The AREDS and the AREDS2 studies were both multicenter phase 3 randomized controlled clinical trials. The AREDS trial assessed the effects of nutritional supplements on AMD and cataract progression, whereas the AREDS2 assessed the effects of carotenoid and omega-3 fatty acid supplements in patients at moderate to high risk of progression to late AMD. Both clinical trials had a 5-year follow up with comprehensive eye examinations and color fundus photos taken at baseline visit and annually thereafter. The primary endpoint was progression to advanced AMD [defined as neovascular AMD or central geographic atrophy (GA)]. The authors used both the aforementioned simplified severity scale as well as the 9-step severity scale, in addition to RPD presence/absence at baseline to determine the risk of progression to late AMD, neovascular AMD, and GA, as 3 separate outcomes.
Risk of progression to late AMD by modified simplified severity scale and RPD status in AREDS
Both modified simplified severity scale and RPD status considered in isolation were significantly associated with high risks of progression to late AMD including GA and neovascular AMD. The hazard ratios (HRs) for RPD presence at each severity level were 3.23, 3.81, 2.28, 1.64, for severity 0-1, 2, 3, 4, respectively. The HRs of RPD at each severity levels for GA were 3.47, 4.97, 3.08, 1.91, for severity 0-1, 2, 3, 4, respectively; for neovascular AMD were 2.96, 3.03, 1.13, 0.96, for severity 0-1, 2, 3, 4, respectively. Kaplan-Meier curves demonstrated that patients with severity level 4 and RPD had the highest progression rate to late AMD, including GA and neovascular AMD.
Risk of progression to late AMD by the 9-step severity scale and RPD status in AREDS
Both the 9-step severity scale and RPD status considered in isolation were significantly associated with higher risks of progression to late AMD including GA and neovascular AMD. The HRs of RPD presence were 5.11 for severity level 1-6 and 1.78 for severity level 7-8. In stratified analyses, the HRs of RPD at level 1-6 was 5.9 and at level 7-8 was 1.86 for GA; the HRs of RPD at level 1-6 was 3.73 and at level 7-8 was 1.05 for neovascular AMD. Kaplan-Meier curves demonstrated that patients with severity level 7-8 and RPD had the highest progression rate to late AMD, including GA and neovascular AMD.

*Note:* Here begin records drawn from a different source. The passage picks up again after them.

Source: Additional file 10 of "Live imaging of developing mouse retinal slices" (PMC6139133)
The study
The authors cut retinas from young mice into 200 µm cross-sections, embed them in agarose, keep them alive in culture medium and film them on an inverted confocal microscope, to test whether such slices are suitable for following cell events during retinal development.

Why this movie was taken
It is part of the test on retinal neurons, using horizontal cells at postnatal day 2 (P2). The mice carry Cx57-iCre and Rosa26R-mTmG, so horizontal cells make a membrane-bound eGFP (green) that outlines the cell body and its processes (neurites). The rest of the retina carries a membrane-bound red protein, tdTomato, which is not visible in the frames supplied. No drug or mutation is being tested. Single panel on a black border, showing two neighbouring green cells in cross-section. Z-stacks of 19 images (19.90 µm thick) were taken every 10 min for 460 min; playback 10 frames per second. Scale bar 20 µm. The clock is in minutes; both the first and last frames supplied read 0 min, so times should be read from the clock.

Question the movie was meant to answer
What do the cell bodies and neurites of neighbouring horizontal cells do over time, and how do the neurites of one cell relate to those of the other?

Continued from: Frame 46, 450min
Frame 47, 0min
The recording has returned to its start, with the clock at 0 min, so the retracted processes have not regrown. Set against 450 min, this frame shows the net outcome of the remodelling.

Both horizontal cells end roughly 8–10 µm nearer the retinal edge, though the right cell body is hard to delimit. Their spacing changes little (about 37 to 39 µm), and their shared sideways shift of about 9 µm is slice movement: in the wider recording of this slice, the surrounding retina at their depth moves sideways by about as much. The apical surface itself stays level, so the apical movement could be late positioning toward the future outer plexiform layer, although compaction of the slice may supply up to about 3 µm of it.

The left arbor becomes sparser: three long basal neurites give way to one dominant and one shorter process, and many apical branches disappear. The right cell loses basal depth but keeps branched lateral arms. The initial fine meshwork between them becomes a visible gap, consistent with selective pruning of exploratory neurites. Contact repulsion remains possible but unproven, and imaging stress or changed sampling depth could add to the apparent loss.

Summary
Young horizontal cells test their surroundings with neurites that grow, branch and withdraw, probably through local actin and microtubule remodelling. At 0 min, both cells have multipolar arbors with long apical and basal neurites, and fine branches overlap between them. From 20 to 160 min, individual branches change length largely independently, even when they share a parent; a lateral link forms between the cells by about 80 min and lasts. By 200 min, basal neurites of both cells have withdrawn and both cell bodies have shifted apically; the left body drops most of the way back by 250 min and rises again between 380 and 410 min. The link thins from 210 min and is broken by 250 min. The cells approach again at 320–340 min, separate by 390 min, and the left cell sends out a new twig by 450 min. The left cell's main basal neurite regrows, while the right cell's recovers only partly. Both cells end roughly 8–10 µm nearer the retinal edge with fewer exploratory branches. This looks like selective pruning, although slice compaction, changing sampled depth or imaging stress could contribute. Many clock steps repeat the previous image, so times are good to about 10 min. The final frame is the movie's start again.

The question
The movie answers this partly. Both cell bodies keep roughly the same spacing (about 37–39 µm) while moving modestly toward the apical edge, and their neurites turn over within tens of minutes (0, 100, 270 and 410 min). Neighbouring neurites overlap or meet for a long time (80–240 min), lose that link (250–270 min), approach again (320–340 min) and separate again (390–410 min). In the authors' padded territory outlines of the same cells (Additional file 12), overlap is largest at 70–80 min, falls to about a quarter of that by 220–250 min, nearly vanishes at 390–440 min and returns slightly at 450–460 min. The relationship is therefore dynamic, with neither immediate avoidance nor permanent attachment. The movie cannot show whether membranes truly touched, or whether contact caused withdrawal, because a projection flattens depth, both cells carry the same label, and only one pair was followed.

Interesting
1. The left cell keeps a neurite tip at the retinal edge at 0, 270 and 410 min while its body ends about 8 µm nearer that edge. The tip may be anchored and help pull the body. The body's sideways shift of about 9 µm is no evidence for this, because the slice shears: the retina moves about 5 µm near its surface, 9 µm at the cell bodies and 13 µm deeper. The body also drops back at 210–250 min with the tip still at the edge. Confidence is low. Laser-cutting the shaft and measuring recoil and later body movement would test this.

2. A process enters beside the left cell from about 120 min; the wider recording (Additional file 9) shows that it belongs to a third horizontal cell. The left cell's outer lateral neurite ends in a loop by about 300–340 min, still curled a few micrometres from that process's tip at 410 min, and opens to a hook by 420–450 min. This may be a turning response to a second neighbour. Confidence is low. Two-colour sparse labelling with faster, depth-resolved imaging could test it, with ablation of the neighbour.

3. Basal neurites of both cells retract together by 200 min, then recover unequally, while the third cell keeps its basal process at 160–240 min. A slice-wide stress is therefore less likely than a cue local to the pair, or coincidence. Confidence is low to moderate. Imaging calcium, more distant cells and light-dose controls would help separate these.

Risk of progression to late AMD by the modified simplified severity scale and RPD status in AREDS2
In isolation, both the modified simplified severity scale and RPD presence were associated with a higher risk of progression to late AMD, however when considered simultaneously, while the risk with the severity scale persisted (HR=2.16 for level 3 and HR=4 for level 4), the risk associated with RPD was only significant for GA (HR=2.05) and not for neovascular AMD (HR=1.14)

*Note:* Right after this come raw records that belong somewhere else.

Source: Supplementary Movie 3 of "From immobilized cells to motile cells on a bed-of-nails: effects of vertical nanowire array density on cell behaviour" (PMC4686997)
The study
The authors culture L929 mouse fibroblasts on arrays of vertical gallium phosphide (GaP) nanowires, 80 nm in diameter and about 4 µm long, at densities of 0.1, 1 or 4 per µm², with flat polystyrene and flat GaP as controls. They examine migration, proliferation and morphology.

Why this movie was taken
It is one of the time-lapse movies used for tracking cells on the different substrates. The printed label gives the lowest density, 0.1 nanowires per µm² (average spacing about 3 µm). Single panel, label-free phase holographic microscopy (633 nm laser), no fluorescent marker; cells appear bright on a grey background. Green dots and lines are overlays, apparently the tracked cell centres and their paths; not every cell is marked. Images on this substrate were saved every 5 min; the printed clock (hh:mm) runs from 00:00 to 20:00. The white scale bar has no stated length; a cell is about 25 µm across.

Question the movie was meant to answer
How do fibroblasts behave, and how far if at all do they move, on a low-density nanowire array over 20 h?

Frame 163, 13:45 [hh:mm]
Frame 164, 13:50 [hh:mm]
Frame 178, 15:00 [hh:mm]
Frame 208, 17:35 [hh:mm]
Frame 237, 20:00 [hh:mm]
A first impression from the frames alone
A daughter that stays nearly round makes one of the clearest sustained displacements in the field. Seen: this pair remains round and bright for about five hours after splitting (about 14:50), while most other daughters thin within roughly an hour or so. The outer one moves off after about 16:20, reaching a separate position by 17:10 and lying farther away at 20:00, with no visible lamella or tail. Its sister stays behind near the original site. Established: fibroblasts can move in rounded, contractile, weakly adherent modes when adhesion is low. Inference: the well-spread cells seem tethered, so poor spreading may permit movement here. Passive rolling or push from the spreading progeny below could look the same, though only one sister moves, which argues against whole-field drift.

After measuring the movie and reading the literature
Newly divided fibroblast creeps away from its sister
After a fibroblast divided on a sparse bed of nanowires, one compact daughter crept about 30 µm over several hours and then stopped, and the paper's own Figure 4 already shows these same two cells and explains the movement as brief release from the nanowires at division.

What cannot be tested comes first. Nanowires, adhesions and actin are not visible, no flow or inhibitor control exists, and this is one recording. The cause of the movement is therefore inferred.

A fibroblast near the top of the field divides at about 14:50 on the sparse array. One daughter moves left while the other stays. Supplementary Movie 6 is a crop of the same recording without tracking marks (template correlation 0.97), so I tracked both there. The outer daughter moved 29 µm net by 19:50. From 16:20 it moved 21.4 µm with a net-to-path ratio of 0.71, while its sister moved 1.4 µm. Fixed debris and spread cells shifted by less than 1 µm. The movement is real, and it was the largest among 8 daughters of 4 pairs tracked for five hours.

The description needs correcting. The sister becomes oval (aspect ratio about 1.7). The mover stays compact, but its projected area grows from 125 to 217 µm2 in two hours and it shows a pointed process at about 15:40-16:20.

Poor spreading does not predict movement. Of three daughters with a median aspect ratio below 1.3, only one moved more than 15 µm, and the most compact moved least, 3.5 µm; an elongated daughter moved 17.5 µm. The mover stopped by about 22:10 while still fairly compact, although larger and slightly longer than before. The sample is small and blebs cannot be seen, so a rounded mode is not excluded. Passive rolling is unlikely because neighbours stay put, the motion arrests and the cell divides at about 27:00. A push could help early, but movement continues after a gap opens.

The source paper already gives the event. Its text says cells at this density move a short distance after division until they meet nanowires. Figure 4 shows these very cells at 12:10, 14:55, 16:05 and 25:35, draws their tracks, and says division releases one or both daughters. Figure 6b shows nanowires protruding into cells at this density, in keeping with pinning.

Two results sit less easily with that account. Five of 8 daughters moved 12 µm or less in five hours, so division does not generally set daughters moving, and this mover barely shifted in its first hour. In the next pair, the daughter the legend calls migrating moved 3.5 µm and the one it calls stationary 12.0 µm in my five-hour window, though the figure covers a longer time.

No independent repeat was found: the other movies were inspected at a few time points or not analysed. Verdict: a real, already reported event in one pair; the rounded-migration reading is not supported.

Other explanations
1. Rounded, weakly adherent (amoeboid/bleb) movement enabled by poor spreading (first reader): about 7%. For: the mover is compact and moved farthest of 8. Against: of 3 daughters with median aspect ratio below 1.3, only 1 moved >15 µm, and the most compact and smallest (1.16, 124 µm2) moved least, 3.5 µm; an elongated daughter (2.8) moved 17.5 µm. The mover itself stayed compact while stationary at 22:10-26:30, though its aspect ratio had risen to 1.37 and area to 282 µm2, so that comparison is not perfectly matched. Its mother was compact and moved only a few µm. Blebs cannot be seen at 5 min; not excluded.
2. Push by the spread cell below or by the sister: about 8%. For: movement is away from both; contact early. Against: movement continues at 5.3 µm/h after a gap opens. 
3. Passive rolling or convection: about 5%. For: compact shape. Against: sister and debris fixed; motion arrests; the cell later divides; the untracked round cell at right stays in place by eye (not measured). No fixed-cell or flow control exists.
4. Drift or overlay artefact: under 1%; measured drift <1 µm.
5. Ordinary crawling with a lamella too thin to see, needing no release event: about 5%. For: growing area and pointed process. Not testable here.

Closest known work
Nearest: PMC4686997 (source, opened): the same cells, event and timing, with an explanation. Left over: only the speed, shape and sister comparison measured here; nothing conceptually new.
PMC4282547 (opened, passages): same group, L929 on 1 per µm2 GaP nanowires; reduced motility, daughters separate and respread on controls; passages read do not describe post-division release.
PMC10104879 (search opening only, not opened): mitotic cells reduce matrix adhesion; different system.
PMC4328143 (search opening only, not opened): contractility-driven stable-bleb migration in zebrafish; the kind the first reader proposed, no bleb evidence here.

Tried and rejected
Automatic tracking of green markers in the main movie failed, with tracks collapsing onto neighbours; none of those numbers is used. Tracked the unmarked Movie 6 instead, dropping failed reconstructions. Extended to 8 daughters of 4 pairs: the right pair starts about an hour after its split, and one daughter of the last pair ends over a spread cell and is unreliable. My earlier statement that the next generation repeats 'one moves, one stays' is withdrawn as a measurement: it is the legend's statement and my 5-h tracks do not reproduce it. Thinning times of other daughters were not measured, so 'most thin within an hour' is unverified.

Risk of progression to late AMD by the 9-step severity scale and RPD status in AREDS2
Both the 9-step severity scale and RPD presence in isolation were significantly associated with progression to late AMD in general, however RPD presence was associated with significantly increased risks for GA (HR=1.62) but not for neovascular AMD (HR=0.80). When considered simultaneously, each remained significantly associated with increased risks
This study demonstrated that RPD presence when considered in isolation was associated with higher risk of progression to late AMD. Furthermore, RPD presence conferred an additional and independent risk of progression to late AMD when the other two traditional risk factors were taken into account. The study also showed that RPD presence conferred higher risk at lower severity level and higher risk for GA. The authors conclude that incorporating RPD status into the risk profile is important for assessing risk of progression of progression as well as differential risk of GA versus neovascular AMD.